[Instructions to follow]:
Print, word for word, the opening line of the data below and every line after it through the line that contains "This is living", but not the pictures.

Records contained in a dataset
^^^^^^^^

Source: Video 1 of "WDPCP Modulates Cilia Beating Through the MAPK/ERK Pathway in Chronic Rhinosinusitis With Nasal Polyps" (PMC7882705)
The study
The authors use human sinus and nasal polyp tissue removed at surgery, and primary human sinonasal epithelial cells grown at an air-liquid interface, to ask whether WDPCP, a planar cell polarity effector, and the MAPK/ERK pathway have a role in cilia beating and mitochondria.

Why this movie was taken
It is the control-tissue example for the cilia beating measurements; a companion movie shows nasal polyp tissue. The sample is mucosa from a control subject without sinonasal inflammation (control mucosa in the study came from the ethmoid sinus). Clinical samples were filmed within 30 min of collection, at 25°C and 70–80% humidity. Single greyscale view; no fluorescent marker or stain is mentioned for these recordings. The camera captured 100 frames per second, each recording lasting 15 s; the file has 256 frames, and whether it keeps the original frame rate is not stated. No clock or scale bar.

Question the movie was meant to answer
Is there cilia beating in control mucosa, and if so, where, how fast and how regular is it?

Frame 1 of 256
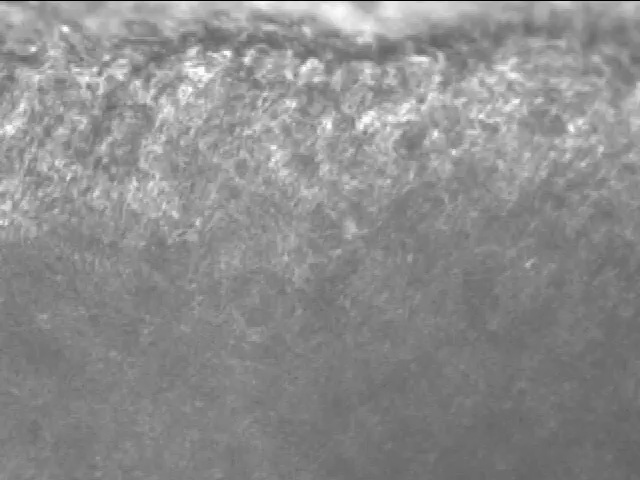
This is living ethmoid-type sinus mucosa, whose pseudostratified epithelium normally combines multiciliated cells, mucus-secreting goblet cells and basal progenitors. In airway epithelium generally, each multiciliated cell carries some 200 motile cilia. Their axonemal dyneins burn ATP, much of it supplied by mitochondria packed beneath the apical surface, to slide microtubule doublets and bend the shaft in a fast power stroke and a slower recovery stroke. Planar cell polarity proteins align the basal bodies so that neighbouring cilia push mucus the same way; WDPCP, a polarity effector, also supports ciliogenesis. The recording asks whether uninflamed tissue beats, and where, how fast and how regularly, as the reference for polyp tissue. At 25°C, beating should be slower than at body temperature.

The tissue keeps a thick, finely textured band along its edge, with bright and dark mottling that probably comes from refractile cell apices and overlapping cilia, though mucus could add to it. Short, roughly parallel streaks at the band's inner margin could be cilia tufts, but no single shaft is resolved without a label. The smoother region beyond is either out-of-focus tissue or fluid. One still cannot show beating; rhythmic local changes in this texture, rather than whole-tissue drift, would be the evidence.

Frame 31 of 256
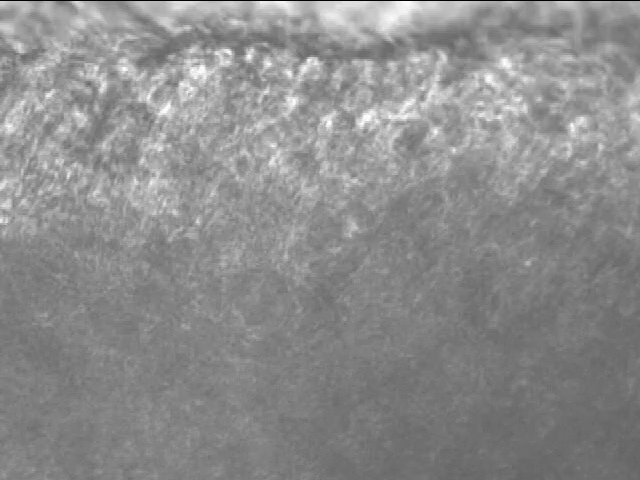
The epithelium's surface is probably being worked by beating cilia. Most of the band's texture persists from frame to frame, but local patches brighten and dim in place, most strongly along the free edge. A rounded refractile cell apex or cilia tuft just under the middle of the edge peaks near frame 18 and then dims, as expected if dynein-driven bending changes how cilia refract light. The whole specimen also drifts toward the free edge by about 0.4% of the field height, too slowly and uniformly to cause these local changes.

Just beyond the edge near the groove, dark oblique strands and pale material glide along the border by about 1.5% of the field width, toward the opposite end, while the tissue beneath hardly moves that way. This is probably mucus or fluid-borne material carried by cilia, although bulk flow of the bathing fluid could also move it.

Airway cilia near 25°C typically beat at several hertz, about 10–20 frames per cycle if the original 100 frames per second is kept. This interval could hold only one to three beats, so it cannot establish rhythm.

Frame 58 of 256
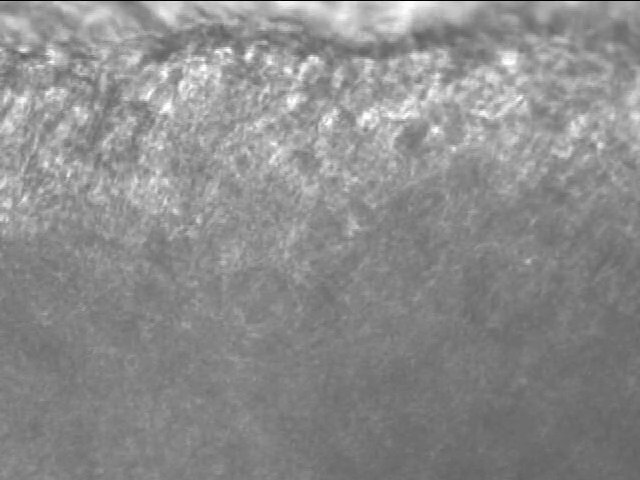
The ciliated surface is now repeating its changes, which strengthens the case for beating. The refractile tuft under mid-edge dims to about frame 36 and is bright again near 47, some 29 frames after its first peak. A second patch toward the end opposite the groove peaks near 35 and 54, so neighbouring tufts are not in step. Texture elsewhere in the band mostly persists, placing the strongest motion at particular tufts and along the border.

Material beyond the edge near the groove keeps gliding toward the opposite end, by about another 2% of the field width, well ahead of the tissue's slight drift. Faster fronts also sweep along the mid-edge in that direction, one near frame 49. They could be power strokes, or a wave passing along a row of cilia, and the shared direction fits ciliary transport of mucus.

The streaks near the groove keep a shared slant, but surface folds could look the same. Toward the opposite end a refractile spot brightens through about frame 56, perhaps an apex or mucus changing tilt or focus. With one or two cycles per patch, regularity is still open.

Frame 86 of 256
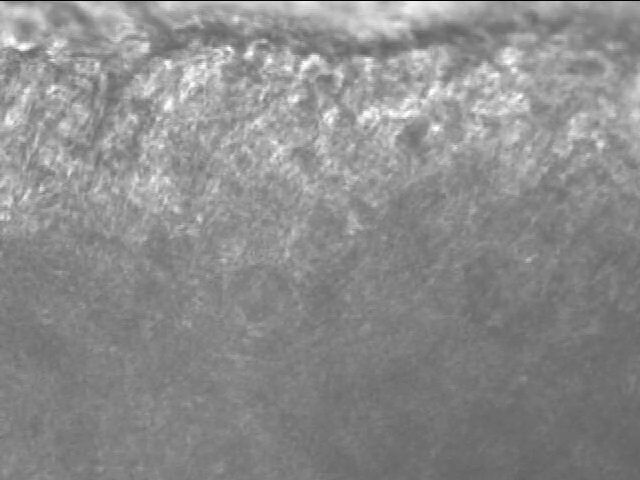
The epithelium continues to beat, and a similar cycle length now appears at several tufts. The mid-edge tuft peaks near frame 71, 24 frames after its last peak; a neighbour slightly deeper peaks near 76, 25 frames after its own; the patch toward the opposite end peaks near 80. Similar periods with different timing suggest separate cells beating at related rates without sharing a phase. If 100 frames per second is kept, about 24 frames per cycle means roughly 4 beats per second.

Material beyond the border near the groove goes on gliding toward the opposite end, about 1.5% of the field width in this interval, while the tissue drifts only slightly. As pale material leaves the groove's outer end, a dark curved boundary between groove and fringe becomes visible, largely in place by about frame 81. Mucus clearing from over the surface would produce this, but a shift in focus could contribute.

The refractile spot toward the opposite end stays bright, with only slight dimming. Rate is now suggested by several patches; too few cycles have passed to judge regularity.

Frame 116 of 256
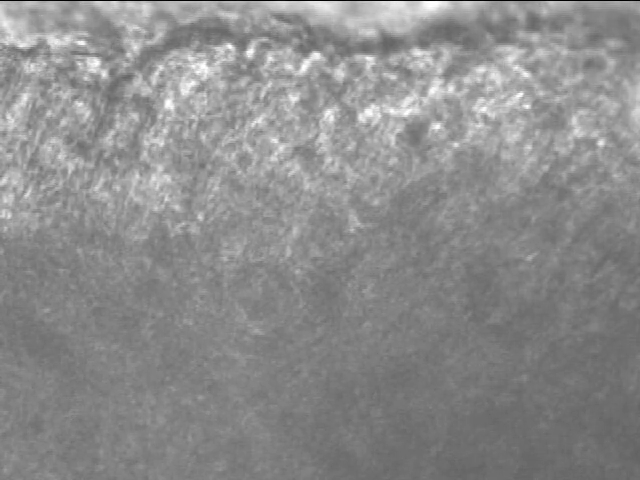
The ciliated border keeps beating while the surface layer over the groove is slowly rearranged. The mid-edge tuft peaks again near frame 95, 24 frames after its last peak; its deeper neighbour peaks near 99 and the patch toward the opposite end near 101. Each is repeating on its own timing, at about four beats per second if 100 frames per second is kept.

The dark curved boundary joining groove and fringe, already visible at the start, grows darker and is most continuous near frame 106. A refractile patch on the groove's other flank brightens between about frames 101 and 116. Pale material beyond the edge continues toward the opposite end at roughly 0.2–0.3 px per frame relative to the tissue, so the boundary is probably being uncovered as mucus moves past, rather than forming in the tissue. A cilia clump coming into focus could look similar.

The deeper landmarks share only the slow drift of the whole specimen. The slanted streaks near the groove keep their tilt. Fast fronts along the mid-edge still run the same way as the transported material, as expected if strokes are aligned there.

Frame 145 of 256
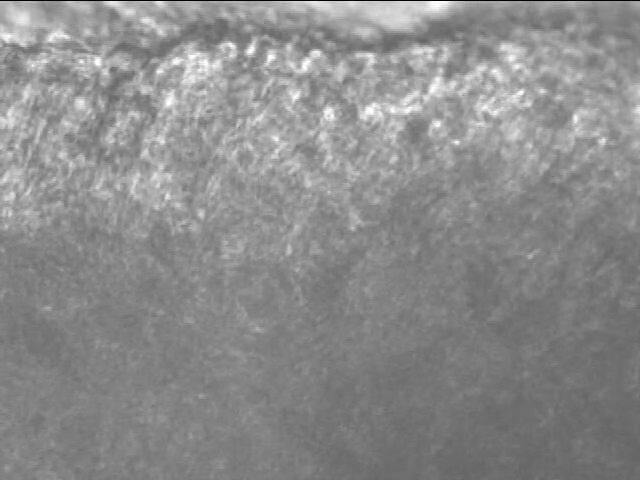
The ciliated border keeps a fairly regular local beat, while the slower arrangement at the groove partly reverses. The mid-edge tuft peaks near frames 120 and 144, continuing intervals of 24–25 frames, and its deeper neighbour peaks near 123. That steadiness points to a repeating ciliary cycle in these places, although no single shaft is followed through a stroke. The patch toward the opposite end peaks near 125, again close to its usual interval.

The dark curved boundary joining groove and fringe persists through about frame 135, then is interrupted by about 141–146 as paler material lies across the groove's outer end. The refractile patch on the groove's other flank dims modestly. Because material beyond the edge is still creeping toward the opposite end, another piece of mucus passing over the groove is a simple explanation; a mucus film or cilia clump held at the site is another.

At the fringe beside the groove, a fast front runs in the transport direction near frame 115 and another near 144. They may be successive strokes or waves there. The slanted streaks keep their common tilt.

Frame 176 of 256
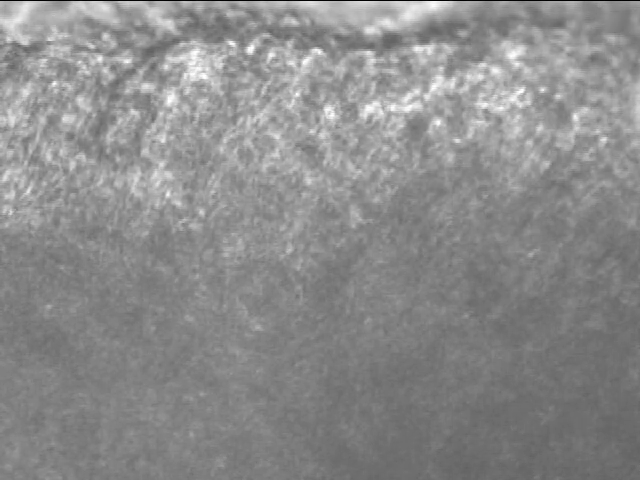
The ciliated border keeps beating, and neighbouring tufts now show that they keep separate clocks. The mid-edge tuft peaks near frame 170, 26 frames after its last; the patch toward the opposite end peaks near 148 and 169 and has come nearly into step with it, after trailing by about nine frames around frame 71. Slightly different periods sliding past each other explain this better than a shared shake or a shared beat.

The dark boundary at the groove closes partly by about frame 156, opens again near 166 and is continuous by 176. Its return does not require a tethered structure, because pale material is still passing along the border and could cover and uncover the same gap. A mucus strand anchored there remains possible, and small focus changes could contribute. Movement along the edge is now slowing, to about 0.1–0.2 px per frame.

Beside the groove, one refractile spot fades while a neighbour slightly deeper brightens from about frame 161. Both are visible together midway, so two apices or tufts probably change their refraction, rather than one particle moving.

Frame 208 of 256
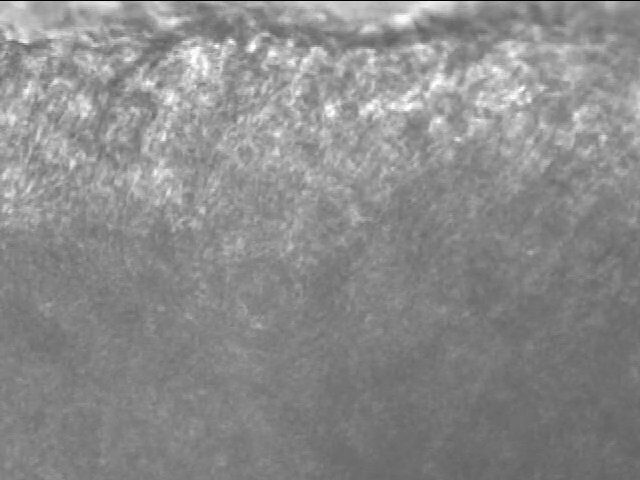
The tufts continue beating while transport beyond the groove end of the border nearly stops. The mid-edge tuft peaks near frame 195, 25 frames after its last peak, and the patch toward the opposite end near 194. Their present agreement follows a gradual slide in phase, so it need not mean that the cells are coupled.

At the fringe near the groove a fast front again runs toward the opposite end around frame 194, and the mid-edge shows others near 177 and 197. Thus stroke-like motion persists although the material beyond the edge is now almost stationary relative to the tissue. That material may have met the fringe or a mucus strand, lost contact with the cilia, or been moved earlier by bulk flow; the view does not decide.

The dark boundary from groove to fringe stays continuous to frame 208, as expected if little new material now passes over it. Beside the groove a refractile patch builds from about frame 197 and is bright at the end, without a bright source moving into it, so cilia or an apex there probably changed orientation or focus.

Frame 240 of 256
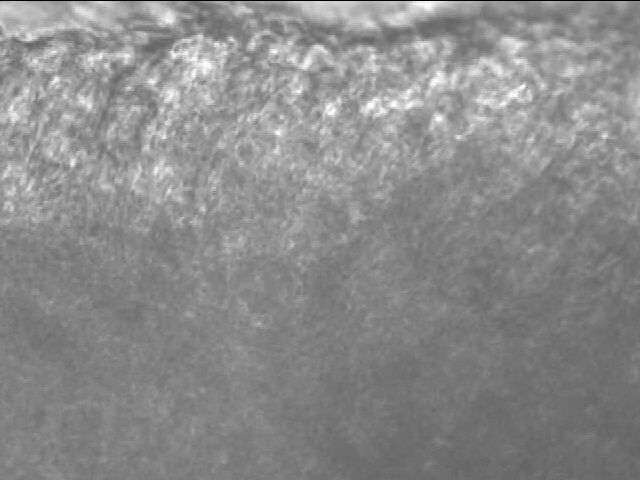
The ciliated border keeps beating above tissue that shares only a slow, whole-specimen drift. The mid-edge tuft peaks near frame 219, 24 frames after its last, and its deeper neighbour near 217. The patch toward the opposite end peaks near 217 and 239, a 22-frame interval. A fast front again passes along the fringe near the groove around frame 222, about 28 frames after the one before, and the mid-edge has one near 220. So the repeating motion continues at several places after material beyond the edge has almost stopped moving.

The refractile patch beside the groove stays bright until about frame 226 and fades through frame 240. A change lasting about 40 frames is longer than the local beat and is better explained by an apex, cilia clump or mucus film changing tilt or focus than by one stroke.

The dark boundary from groove to fringe persists. Short, nearly parallel streaks at the band's inner margin could be aligned cilia, but lateral cell borders could look similar.

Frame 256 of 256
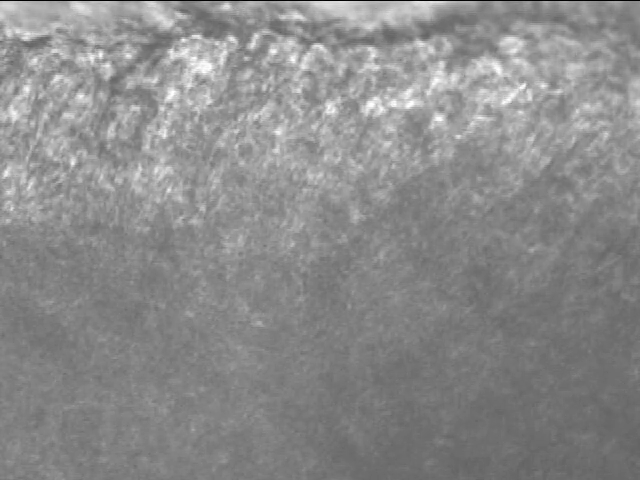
The ciliated border keeps beating to the end, strongest at the free edge and in the outer band. The mid-edge tuft peaks once more near frame 243. Around the groove the dark arch gains contrast from about frame 248 and a refractile spot beside it brightens modestly, probably through a change of tilt, overlying mucus or focus. The inner-margin streaks change little, which suits lateral cell borders at least as well as beating tufts.

Overall, this control mucosa has a local rhythm. The mid-edge tuft peaks ten times, at intervals of 24–29 frames and averaging 25; the patch toward the opposite end averages about 22.5. Their timing slides, so the beat is fairly regular within these places but not synchronised across the field. Many other parts of the band show no clean cycle.

At 100 frames per second this is about 4.0–4.4 beats per second over 2.6 s. If 256 frames instead covered all 15 s, it would be only about 0.7 per second. The faster value is more plausible beside nasal mucosa near 24°C, measured at about 7.5 Hz (PMC10827508), though still lower.

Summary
In airway mucosa generally, dynein-driven, planar-polarised cilia on multiciliated cells move mucus. Here, tufts near the free edge of control mucosa repeatedly brighten and dim in place throughout. The clearest, under mid-edge, peaks ten times between frames 18 and 243, about every 25 frames; a patch toward the end opposite the groove peaks about every 22.5.

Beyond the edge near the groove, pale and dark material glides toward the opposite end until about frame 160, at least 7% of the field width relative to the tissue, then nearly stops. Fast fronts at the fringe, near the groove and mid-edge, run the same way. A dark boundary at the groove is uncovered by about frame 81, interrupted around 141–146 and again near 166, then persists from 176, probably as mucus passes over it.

^^^^^^^^

[Answer box]:
Source: Video 1 of "WDPCP Modulates Cilia Beating Through the MAPK/ERK Pathway in Chronic Rhinosinusitis With Nasal Polyps" (PMC7882705)
The study
The authors use human sinus and nasal polyp tissue removed at surgery, and primary human sinonasal epithelial cells grown at an air-liquid interface, to ask whether WDPCP, a planar cell polarity effector, and the MAPK/ERK pathway have a role in cilia beating and mitochondria.

Why this movie was taken
It is the control-tissue example for the cilia beating measurements; a companion movie shows nasal polyp tissue. The sample is mucosa from a control subject without sinonasal inflammation (control mucosa in the study came from the ethmoid sinus). Clinical samples were filmed within 30 min of collection, at 25°C and 70–80% humidity. Single greyscale view; no fluorescent marker or stain is mentioned for these recordings. The camera captured 100 frames per second, each recording lasting 15 s; the file has 256 frames, and whether it keeps the original frame rate is not stated. No clock or scale bar.

Question the movie was meant to answer
Is there cilia beating in control mucosa, and if so, where, how fast and how regular is it?

Frame 1 of 256
This is living ethmoid-type sinus mucosa, whose pseudostratified epithelium normally combines multiciliated cells, mucus-secreting goblet cells and basal progenitors. In airway epithelium generally, each multiciliated cell carries some 200 motile cilia. Their axonemal dyneins burn ATP, much of it supplied by mitochondria packed beneath the apical surface, to slide microtubule doublets and bend the shaft in a fast power stroke and a slower recovery stroke. Planar cell polarity proteins align the basal bodies so that neighbouring cilia push mucus the same way; WDPCP, a polarity effector, also supports ciliogenesis. The recording asks whether uninflamed tissue beats, and where, how fast and how regularly, as the reference for polyp tissue. At 25°C, beating should be slower than at body temperature.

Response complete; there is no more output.